Fig. 1: Fibonacci anyon and string-net model.

a, World line of braiding Fibonacci anyons. We create two pairs of Fibonacci anyons from vacuum, braid the middle two and then fuse them. In terms of topological quantum computing, such a braid will transfer the initial logical state \(\left\vert \bar{0}\right\rangle\) to the logical state \({\left\vert \varPsi \right\rangle }_{{\rm{L}}}={\phi }^{-1}{{\rm{e}}}^{4\uppi{\rm{i}}/5}\left\vert \bar{0}\right\rangle +{\phi }^{-1/2}{{\rm{e}}}^{-3\uppi{\rm{i}}/5}\left\vert \bar{1}\right\rangle\), which can be detected by measuring the fusion results of the two pairs of anyons. b, Fibonacci string-net model is defined on a honeycomb lattice, which, in turn, is constructed out of the underlying square lattice that depicts the geometry for the transmon qubits of our quantum processor. The Q_v and B_p operators are three- and twelve-body projectors acting on the qubits associated with each vertex and plaquette, as highlighted in olive and blue, respectively.

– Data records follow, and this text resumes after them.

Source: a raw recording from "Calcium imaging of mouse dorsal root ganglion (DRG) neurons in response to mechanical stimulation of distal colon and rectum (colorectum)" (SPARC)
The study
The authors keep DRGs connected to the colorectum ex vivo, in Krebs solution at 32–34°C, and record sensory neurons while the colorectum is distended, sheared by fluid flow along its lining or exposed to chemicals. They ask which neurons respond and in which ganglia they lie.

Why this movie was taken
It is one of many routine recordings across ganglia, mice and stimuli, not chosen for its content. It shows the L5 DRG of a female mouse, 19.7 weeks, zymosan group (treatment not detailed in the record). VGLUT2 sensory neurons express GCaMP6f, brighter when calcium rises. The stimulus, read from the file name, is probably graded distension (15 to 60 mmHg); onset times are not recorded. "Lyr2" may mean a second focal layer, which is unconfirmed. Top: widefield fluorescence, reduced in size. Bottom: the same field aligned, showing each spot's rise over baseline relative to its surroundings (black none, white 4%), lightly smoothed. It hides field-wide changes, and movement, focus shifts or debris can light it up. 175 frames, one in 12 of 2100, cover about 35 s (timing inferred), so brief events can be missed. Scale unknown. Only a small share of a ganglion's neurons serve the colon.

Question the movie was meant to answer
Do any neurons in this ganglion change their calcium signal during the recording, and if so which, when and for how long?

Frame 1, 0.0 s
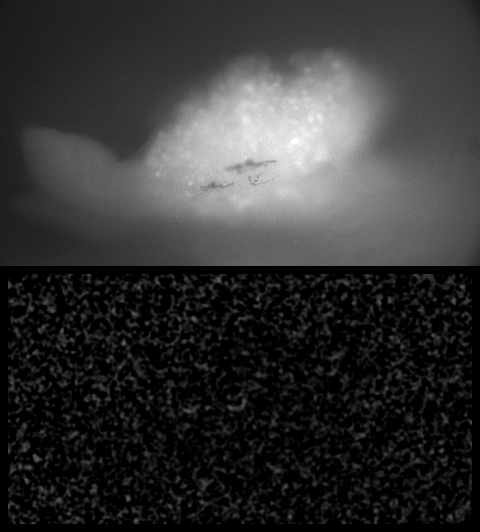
The L5 dorsal root ganglion packs sensory neuron cell bodies into the swelling where the dorsal root joins the spinal nerve. Each neuron sends one axon branch to the periphery and another toward the spinal cord. Distending the colon stretches mechanosensitive afferent endings in its wall. If they fire, spikes travel toward the cord and can also invade the cell body, where voltage-gated channels admit calcium and GCaMP6f brightens. In intact mouse DRG, GCaMP6f separates single spikes up to about 4 Hz, while faster firing merges into a raised signal (PMC6513768), so a spike train should appear as a lit soma, longer if firing is sustained. In that preparation only 0.9% of 791 lumbosacral colorectal afferents lay in L5, against 90.8% in L6, so few responders, or none, are expected here.

At this moment the ganglion looks quiet. Many round VGLUT2 somata stand out against haze from deeper cells, and a few are much brighter, which may reflect more indicator or higher resting calcium rather than firing. The paler lobe at one end is probably nerve or root, and the dark branching streaks are probably pigment cells or surface material. The change map holds mostly noise-level speckle, inside and outside the ganglion alike. The faint arcs over the middle of the ganglion outline no soma and lie away from the streaks, so they are more likely optical than neuronal.

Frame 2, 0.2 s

A pair of Fibonacci anyons can be created at the endpoints (red dots) of an open string operator (coral line), which can be extended and turned around by F and R moves. c, Effects of F move (up) and R move (down). The F-move (R-move) operator acts on five (three) qubits circled by the dashed lines, which extends (adjusts the direction of) the string operator and moves the Fibonacci anyon along (across) the plaquettes (Methods and Supplementary Section I.E).